■ **PROBLEM STATEMENT**
Your task is to output the listing word for word, with pictures excluded.

■ **SUPPLIED INFORMATION**
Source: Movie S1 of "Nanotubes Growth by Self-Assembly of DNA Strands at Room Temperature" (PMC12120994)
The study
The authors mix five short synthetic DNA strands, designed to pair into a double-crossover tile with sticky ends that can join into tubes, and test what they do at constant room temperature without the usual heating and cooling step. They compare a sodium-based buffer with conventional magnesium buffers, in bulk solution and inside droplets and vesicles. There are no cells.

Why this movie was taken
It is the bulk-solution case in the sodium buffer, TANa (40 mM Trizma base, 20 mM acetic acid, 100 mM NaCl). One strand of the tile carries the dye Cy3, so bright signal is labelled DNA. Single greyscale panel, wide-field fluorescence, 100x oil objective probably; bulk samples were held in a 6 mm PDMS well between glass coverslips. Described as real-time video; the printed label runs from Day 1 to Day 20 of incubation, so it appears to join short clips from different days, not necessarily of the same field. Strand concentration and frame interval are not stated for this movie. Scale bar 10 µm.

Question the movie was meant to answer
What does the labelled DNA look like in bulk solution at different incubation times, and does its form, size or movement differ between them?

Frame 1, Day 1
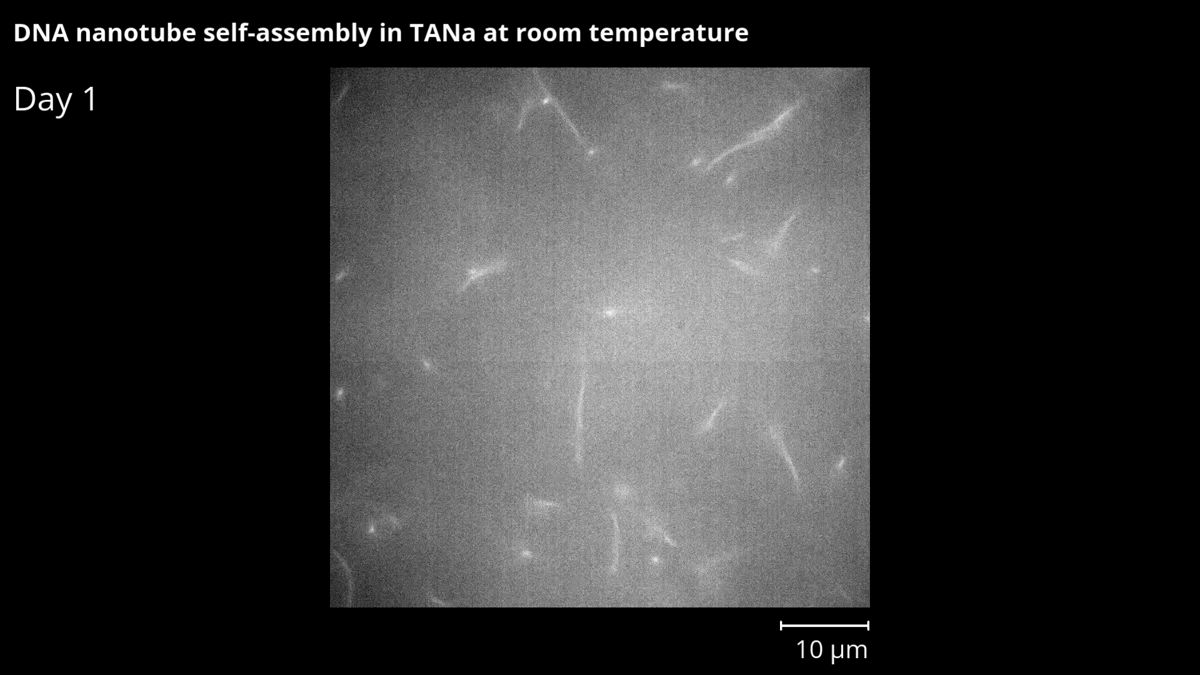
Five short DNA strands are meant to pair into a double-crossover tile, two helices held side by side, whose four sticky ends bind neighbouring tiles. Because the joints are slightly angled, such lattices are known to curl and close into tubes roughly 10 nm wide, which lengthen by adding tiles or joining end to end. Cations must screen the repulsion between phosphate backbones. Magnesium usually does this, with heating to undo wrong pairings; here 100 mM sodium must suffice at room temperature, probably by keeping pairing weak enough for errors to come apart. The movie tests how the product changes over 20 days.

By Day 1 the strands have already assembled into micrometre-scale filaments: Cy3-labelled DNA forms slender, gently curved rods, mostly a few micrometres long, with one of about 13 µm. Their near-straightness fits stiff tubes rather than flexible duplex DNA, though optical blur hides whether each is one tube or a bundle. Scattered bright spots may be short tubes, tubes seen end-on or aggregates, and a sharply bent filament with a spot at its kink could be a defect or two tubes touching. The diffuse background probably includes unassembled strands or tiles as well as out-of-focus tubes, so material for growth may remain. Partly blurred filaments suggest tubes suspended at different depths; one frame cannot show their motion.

■ **ANSWER AREA**
Source: Movie S1 of "Nanotubes Growth by Self-Assembly of DNA Strands at Room Temperature" (PMC12120994)
The study
The authors mix five short synthetic DNA strands, designed to pair into a double-crossover tile with sticky ends that can join into tubes, and test what they do at constant room temperature without the usual heating and cooling step. They compare a sodium-based buffer with conventional magnesium buffers, in bulk solution and inside droplets and vesicles. There are no cells.

Why this movie was taken
It is the bulk-solution case in the sodium buffer, TANa (40 mM Trizma base, 20 mM acetic acid, 100 mM NaCl). One strand of the tile carries the dye Cy3, so bright signal is labelled DNA. Single greyscale panel, wide-field fluorescence, 100x oil objective probably; bulk samples were held in a 6 mm PDMS well between glass coverslips. Described as real-time video; the printed label runs from Day 1 to Day 20 of incubation, so it appears to join short clips from different days, not necessarily of the same field. Strand concentration and frame interval are not stated for this movie. Scale bar 10 µm.

Question the movie was meant to answer
What does the labelled DNA look like in bulk solution at different incubation times, and does its form, size or movement differ between them?

Frame 1, Day 1
Five short DNA strands are meant to pair into a double-crossover tile, two helices held side by side, whose four sticky ends bind neighbouring tiles. Because the joints are slightly angled, such lattices are known to curl and close into tubes roughly 10 nm wide, which lengthen by adding tiles or joining end to end. Cations must screen the repulsion between phosphate backbones. Magnesium usually does this, with heating to undo wrong pairings; here 100 mM sodium must suffice at room temperature, probably by keeping pairing weak enough for errors to come apart. The movie tests how the product changes over 20 days.

By Day 1 the strands have already assembled into micrometre-scale filaments: Cy3-labelled DNA forms slender, gently curved rods, mostly a few micrometres long, with one of about 13 µm. Their near-straightness fits stiff tubes rather than flexible duplex DNA, though optical blur hides whether each is one tube or a bundle. Scattered bright spots may be short tubes, tubes seen end-on or aggregates, and a sharply bent filament with a spot at its kink could be a defect or two tubes touching. The diffuse background probably includes unassembled strands or tiles as well as out-of-focus tubes, so material for growth may remain. Partly blurred filaments suggest tubes suspended at different depths; one frame cannot show their motion.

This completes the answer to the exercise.